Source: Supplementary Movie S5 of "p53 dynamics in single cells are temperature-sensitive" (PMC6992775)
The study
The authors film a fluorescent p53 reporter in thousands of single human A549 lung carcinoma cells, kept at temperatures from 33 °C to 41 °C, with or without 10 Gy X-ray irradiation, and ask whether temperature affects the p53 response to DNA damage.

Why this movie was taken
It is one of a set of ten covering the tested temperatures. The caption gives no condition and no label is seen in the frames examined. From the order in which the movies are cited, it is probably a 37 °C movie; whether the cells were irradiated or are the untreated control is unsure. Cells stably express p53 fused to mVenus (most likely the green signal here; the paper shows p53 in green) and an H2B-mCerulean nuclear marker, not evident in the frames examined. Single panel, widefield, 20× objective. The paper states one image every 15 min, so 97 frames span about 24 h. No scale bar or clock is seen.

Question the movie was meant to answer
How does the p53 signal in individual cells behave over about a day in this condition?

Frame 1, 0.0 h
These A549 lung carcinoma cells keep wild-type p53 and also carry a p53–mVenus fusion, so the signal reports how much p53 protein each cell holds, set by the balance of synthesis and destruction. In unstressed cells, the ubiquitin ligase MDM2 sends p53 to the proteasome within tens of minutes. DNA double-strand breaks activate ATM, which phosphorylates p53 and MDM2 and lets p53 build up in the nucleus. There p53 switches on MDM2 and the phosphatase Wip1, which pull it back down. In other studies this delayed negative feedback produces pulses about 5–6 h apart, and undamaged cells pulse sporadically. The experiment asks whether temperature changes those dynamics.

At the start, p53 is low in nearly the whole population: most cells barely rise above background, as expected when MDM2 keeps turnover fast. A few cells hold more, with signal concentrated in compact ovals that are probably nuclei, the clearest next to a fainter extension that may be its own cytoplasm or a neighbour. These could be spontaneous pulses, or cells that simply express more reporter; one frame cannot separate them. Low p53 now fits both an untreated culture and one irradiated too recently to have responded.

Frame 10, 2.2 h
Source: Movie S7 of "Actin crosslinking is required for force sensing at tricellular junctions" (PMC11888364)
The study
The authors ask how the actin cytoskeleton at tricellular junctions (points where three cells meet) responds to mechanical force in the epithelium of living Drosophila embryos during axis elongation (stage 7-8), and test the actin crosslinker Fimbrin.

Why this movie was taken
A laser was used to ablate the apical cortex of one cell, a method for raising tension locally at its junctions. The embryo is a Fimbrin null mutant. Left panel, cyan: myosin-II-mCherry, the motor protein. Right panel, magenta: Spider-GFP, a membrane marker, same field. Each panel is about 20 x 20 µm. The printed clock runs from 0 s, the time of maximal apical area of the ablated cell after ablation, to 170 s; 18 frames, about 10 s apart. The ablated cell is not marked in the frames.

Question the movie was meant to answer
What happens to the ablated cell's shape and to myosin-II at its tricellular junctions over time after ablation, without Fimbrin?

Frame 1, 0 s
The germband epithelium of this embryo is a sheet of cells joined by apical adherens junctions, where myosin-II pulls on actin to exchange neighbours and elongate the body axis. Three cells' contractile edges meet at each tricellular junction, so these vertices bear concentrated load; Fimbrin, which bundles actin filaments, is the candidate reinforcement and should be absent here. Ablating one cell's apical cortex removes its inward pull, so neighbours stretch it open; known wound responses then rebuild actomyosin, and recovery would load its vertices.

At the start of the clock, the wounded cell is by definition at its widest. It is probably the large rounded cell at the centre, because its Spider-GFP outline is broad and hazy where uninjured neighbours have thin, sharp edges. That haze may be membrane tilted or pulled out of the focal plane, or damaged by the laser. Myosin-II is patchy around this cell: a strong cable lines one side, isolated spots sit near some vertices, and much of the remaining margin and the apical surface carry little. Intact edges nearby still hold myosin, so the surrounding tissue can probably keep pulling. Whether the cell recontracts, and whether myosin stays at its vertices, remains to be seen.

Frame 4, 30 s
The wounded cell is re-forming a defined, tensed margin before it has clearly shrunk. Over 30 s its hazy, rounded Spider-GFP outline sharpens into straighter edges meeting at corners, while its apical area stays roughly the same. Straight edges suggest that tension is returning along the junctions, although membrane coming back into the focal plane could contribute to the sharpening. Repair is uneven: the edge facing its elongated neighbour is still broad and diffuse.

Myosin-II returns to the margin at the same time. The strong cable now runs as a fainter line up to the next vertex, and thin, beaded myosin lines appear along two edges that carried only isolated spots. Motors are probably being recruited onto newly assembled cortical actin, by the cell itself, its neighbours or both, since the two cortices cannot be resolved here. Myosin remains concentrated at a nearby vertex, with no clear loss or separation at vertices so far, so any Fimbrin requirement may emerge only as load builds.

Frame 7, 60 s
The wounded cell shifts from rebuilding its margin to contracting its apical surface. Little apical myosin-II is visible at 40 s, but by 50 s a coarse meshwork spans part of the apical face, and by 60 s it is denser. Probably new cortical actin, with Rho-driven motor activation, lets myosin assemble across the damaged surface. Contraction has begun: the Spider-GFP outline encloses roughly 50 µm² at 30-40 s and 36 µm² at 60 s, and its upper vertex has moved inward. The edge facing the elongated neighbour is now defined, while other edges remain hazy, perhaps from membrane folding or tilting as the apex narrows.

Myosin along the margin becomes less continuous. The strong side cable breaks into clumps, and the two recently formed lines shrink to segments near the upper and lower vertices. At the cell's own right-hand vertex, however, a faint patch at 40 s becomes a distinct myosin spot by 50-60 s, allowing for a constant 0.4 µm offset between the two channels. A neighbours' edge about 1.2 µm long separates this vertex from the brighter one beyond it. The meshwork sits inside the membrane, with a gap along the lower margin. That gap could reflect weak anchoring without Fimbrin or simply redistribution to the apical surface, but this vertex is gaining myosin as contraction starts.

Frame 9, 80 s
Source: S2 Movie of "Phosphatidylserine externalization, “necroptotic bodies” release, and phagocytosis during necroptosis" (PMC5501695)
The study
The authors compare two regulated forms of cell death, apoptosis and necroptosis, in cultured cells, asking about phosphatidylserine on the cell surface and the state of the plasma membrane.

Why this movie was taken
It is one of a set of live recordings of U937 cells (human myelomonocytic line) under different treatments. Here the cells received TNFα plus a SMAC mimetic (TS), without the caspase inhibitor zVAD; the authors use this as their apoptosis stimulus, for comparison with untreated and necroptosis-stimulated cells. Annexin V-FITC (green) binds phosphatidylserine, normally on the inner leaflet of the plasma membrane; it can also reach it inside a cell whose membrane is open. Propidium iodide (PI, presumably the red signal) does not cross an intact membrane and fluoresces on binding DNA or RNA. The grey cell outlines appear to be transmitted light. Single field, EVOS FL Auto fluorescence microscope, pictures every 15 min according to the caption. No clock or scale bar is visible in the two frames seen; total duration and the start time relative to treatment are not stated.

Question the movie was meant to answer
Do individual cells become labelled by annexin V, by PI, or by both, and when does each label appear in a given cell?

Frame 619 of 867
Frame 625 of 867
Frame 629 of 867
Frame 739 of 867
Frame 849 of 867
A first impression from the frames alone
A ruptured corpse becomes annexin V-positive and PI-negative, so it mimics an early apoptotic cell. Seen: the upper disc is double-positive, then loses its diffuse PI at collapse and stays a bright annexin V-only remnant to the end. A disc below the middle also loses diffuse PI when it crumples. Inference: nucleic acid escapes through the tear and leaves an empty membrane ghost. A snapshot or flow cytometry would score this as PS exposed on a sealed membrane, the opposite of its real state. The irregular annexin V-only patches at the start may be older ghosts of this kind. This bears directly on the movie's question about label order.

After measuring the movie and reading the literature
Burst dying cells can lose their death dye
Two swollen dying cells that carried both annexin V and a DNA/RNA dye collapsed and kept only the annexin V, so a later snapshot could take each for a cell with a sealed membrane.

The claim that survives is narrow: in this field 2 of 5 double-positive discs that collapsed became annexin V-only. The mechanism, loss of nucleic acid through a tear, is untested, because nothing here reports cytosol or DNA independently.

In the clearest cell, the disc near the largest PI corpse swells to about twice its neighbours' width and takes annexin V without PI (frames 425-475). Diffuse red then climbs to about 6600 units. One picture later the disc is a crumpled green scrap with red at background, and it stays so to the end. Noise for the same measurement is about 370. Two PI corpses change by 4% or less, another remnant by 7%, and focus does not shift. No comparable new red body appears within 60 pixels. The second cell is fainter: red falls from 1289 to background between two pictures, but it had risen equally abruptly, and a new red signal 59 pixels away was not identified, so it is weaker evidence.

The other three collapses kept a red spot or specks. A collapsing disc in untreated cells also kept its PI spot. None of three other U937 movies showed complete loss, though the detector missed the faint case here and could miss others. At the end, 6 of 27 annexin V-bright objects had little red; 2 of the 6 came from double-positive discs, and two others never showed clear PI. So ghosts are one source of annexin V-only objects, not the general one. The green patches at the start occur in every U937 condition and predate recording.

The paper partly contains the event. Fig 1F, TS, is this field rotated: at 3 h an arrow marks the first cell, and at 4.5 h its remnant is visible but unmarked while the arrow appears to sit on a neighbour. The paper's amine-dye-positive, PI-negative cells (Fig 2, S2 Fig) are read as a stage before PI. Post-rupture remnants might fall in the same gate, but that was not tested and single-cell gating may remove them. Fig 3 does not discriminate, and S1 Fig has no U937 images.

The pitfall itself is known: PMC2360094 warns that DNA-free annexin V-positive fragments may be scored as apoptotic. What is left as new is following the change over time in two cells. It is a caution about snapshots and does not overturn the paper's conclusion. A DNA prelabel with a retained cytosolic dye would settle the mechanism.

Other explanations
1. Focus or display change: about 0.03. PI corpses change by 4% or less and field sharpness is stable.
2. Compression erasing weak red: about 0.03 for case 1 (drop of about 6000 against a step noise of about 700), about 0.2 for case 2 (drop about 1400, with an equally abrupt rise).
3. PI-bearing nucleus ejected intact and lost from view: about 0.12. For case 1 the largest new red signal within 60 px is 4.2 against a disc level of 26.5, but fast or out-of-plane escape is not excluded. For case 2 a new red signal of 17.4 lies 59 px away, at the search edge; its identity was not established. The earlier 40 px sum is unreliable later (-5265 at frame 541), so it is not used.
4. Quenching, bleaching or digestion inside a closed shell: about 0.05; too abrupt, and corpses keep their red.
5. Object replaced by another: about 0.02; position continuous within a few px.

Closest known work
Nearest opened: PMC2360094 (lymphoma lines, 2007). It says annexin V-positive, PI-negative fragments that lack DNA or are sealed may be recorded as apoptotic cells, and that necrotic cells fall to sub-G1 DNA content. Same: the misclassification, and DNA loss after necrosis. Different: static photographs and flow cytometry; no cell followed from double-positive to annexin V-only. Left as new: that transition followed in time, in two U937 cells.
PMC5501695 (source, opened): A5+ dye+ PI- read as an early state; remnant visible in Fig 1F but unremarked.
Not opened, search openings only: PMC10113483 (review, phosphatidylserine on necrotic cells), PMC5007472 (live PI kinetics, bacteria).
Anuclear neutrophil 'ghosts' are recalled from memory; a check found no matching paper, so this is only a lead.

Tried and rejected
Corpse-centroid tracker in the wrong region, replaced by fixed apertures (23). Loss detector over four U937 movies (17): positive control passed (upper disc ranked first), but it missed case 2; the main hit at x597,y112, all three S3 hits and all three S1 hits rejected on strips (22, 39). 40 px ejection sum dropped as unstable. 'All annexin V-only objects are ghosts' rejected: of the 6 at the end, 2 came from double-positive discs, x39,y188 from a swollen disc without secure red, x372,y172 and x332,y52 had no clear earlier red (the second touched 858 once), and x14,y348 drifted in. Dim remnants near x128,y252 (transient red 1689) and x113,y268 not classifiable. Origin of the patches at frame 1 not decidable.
|---|
= What is being asked =
Above are the entries; copy every line among them that contains the word "plasma".

= Solution to the exercise =
The authors compare two regulated forms of cell death, apoptosis and necroptosis, in cultured cells, asking about phosphatidylserine on the cell surface and the state of the plasma membrane.
It is one of a set of live recordings of U937 cells (human myelomonocytic line) under different treatments. Here the cells received TNFα plus a SMAC mimetic (TS), without the caspase inhibitor zVAD; the authors use this as their apoptosis stimulus, for comparison with untreated and necroptosis-stimulated cells. Annexin V-FITC (green) binds phosphatidylserine, normally on the inner leaflet of the plasma membrane; it can also reach it inside a cell whose membrane is open. Propidium iodide (PI, presumably the red signal) does not cross an intact membrane and fluoresces on binding DNA or RNA. The grey cell outlines appear to be transmitted light. Single field, EVOS FL Auto fluorescence microscope, pictures every 15 min according to the caption. No clock or scale bar is visible in the two frames seen; total duration and the start time relative to treatment are not stated.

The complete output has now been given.